Особенно богатую пищу в этом отношении давал как раз анализ политической жизни послесталинского периода. Отмеченный подход нашел наиболее последовательное отражение в работах таких известных советологов, как Ф. Гриффитс, М. Лодж, Х. Скиллинг и особенно Д. Хоуф. В соответствии с данной концепцией, если проблематична тоталитарная природа даже сталинского режима, то тем более это очевидно для послесталинского периода (См. напр.: Lodge M. Soviet Elite Attitudes since Stalin . Columbus, 1969; SKilling H., Griffiths F. (ed.). Interest Groups in Soviet politics. Princeton, 1971; Hough J. Pluralism, Corporatism and the Soviet Union // Peurakism in the Soviet Union. L., 1983).
Наконец, в последние годы в ряде работ обосновывается тезис об определенной глубинной эволюции коммунистического режима после смерти Сталина. Так, по оценке известной немецкой исследовательницы А. фон Борке, в постсталинский период советской эпохи политический режим эволюционировал от «революционного тоталитаризмА» к «консервативному авторитаризму» (См. об этом: Отечественная история. 1993. № 1. С. 8).

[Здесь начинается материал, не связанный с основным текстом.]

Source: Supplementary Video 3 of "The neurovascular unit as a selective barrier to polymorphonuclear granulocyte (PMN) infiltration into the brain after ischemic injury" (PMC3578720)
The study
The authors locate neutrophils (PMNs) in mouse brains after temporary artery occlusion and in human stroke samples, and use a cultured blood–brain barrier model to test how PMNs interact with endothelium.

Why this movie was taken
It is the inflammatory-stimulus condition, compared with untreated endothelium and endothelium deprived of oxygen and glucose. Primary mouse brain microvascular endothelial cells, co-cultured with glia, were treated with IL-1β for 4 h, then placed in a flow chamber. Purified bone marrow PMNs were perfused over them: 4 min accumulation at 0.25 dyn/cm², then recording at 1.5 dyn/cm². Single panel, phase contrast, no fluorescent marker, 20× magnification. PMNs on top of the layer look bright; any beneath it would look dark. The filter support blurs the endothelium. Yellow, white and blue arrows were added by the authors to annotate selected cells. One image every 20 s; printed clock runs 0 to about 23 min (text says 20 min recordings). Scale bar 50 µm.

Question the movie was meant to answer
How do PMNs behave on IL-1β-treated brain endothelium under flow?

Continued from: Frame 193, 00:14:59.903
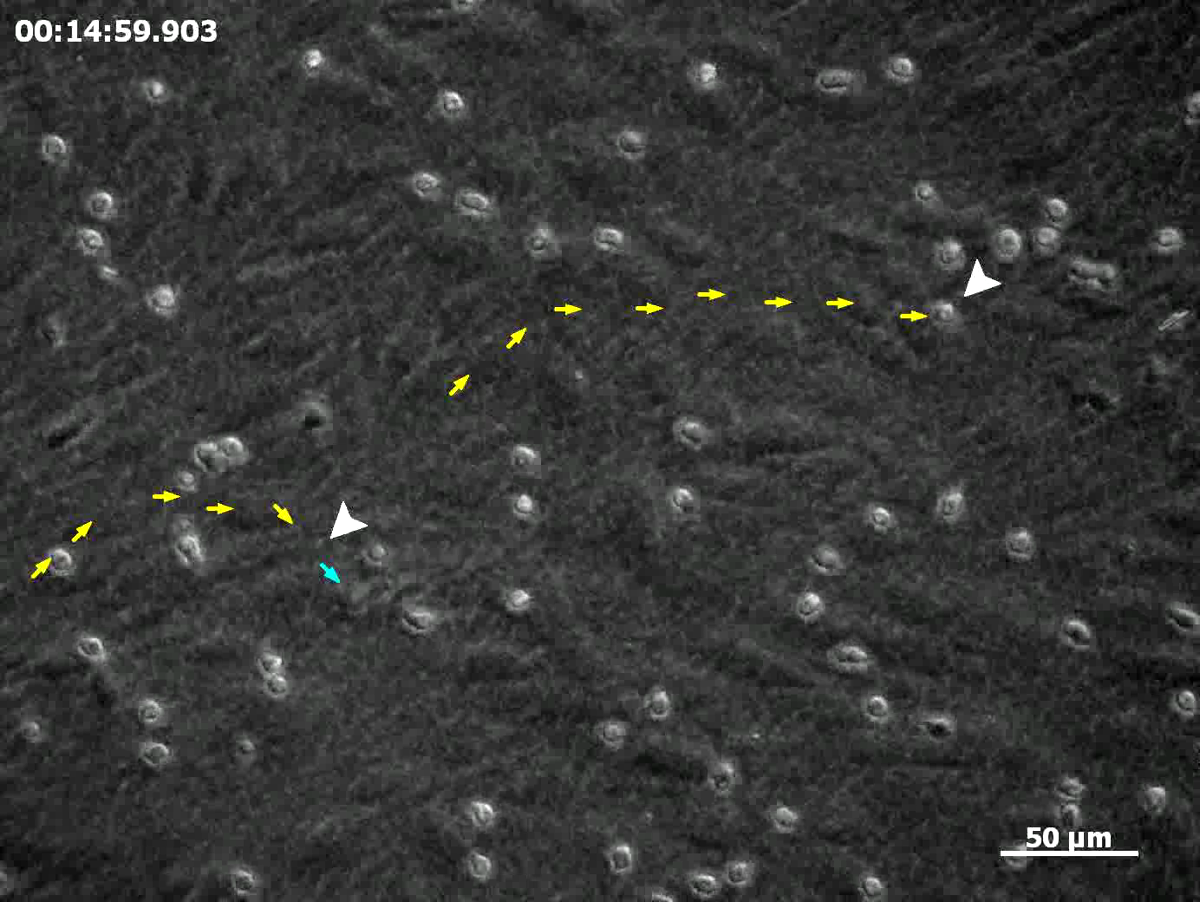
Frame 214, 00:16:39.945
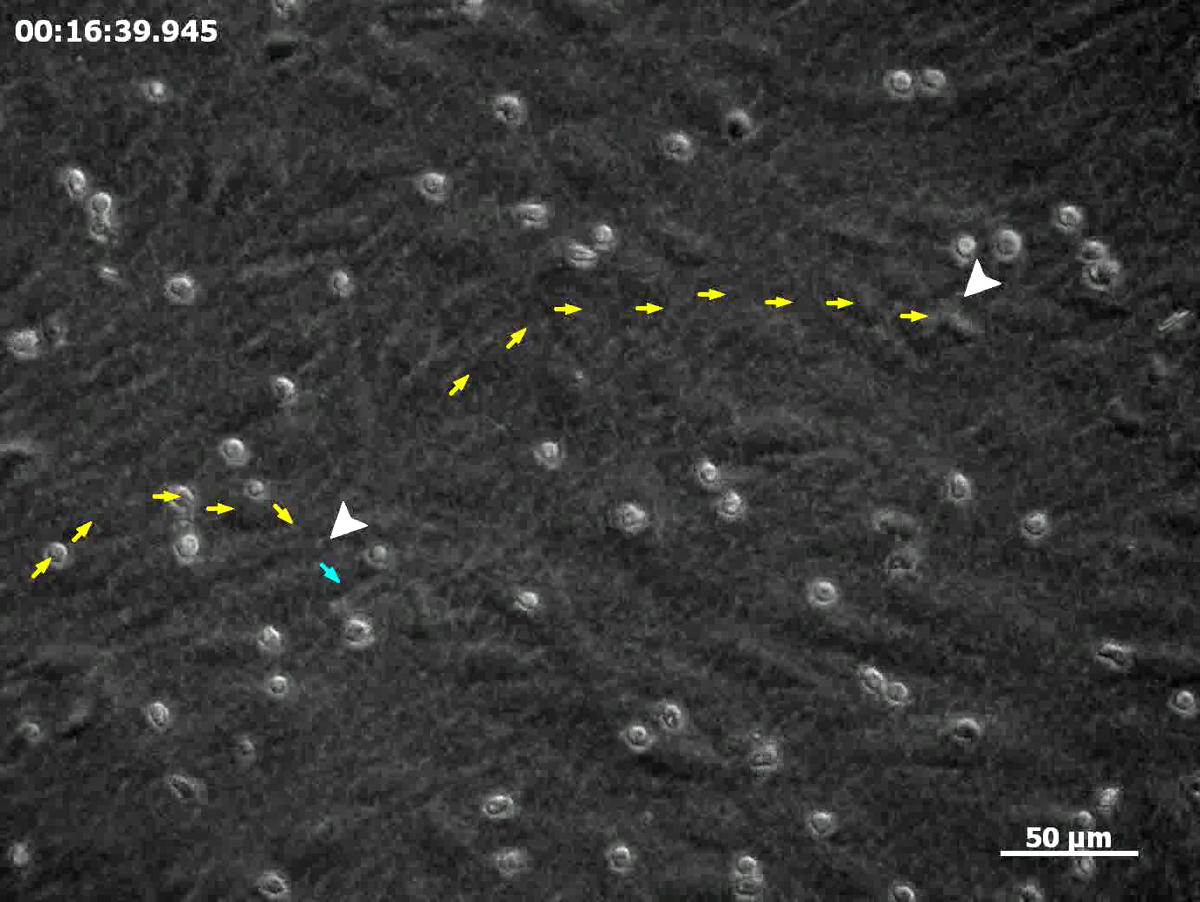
The central arrowed neutrophil has very probably completed its passage. Its luminal part, already compact at 15:00, shrinks in place to a dot by about 15:40 and leaves only a blurred, low-contrast body by 16:40. Gradual loss at a fixed spot fits a cell drawing its body through a narrow opening, and it argues against detachment, which should be abrupt. Blurred junctions hide whether it went between or through endothelial cells.

Three others follow a similar course. A stationary neutrophil in the downstream half shrinks from 15:20 and is a faint smear by 16:40. The upstream-top cell, bright and round at 15:00, loses its body by 15:40. In the lower upstream part a second neutrophil sinks from 15:20 to 16:20 within about 5 µm of where the first did, so the same spot may let cells through repeatedly. The body near the downstream edge crawls about 18 µm beneath the layer, while the one near the upstream edge continues against the flow.

A crawler reaching the downstream smear also turns dim, so flattening remains open for it. Most cells keep crawling luminally: one covers about 37 µm, while another near the edge trace moves roughly 22 µm against the flow, showing active motility.

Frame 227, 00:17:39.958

Еще дальше в этом плане пошел американский политолог Х.Линц, который в фундаментальном коллективном труде, посвященном переходу от диктатуры к демократии в Испании (1992 г.), предложил определенную классификацию различных недемократических режимов по степени «осуществимости» демократизации. Согласно этой концепции, режимы в СССР и в странах Восточной Европы на всем протяжении послесталинской эпохи носили не тоталитарный, а «посттоталитарный» характер. Согласно Х. Линцу, эта фаза общественной эволюции характеризуется крайней слабостью гражданского общества, что затрудняет, но не исключает полностью формирование новой политической культуры и в конечном итоге – мирный реформистский переход к демократии (См.: Социологические исследования. 1993. № 3. С. 188). Следовательно, если отталкиваться от этой концепции, хрущевские преобразования носили весьма глубокое содержание и в значительной мере изменили характер политического режима.
Наконец, парадоксальную позицию по этому вопросу сформулировал американский политолог Роберт Эллсворт. В его версии, в некоторых аспектах режим Хрущева стал даже более жестоким, чем сталинский: расширился спектр применения смертной казни, в некоторых городах, помимо милицейского контроля, осуществлялось военное патрулирование, усилились гонения на религию, по масштабу которых Россия вернулась к концу 30-х годов (Ellswort R. The Soviet State. NY, 1968. P. 17–29).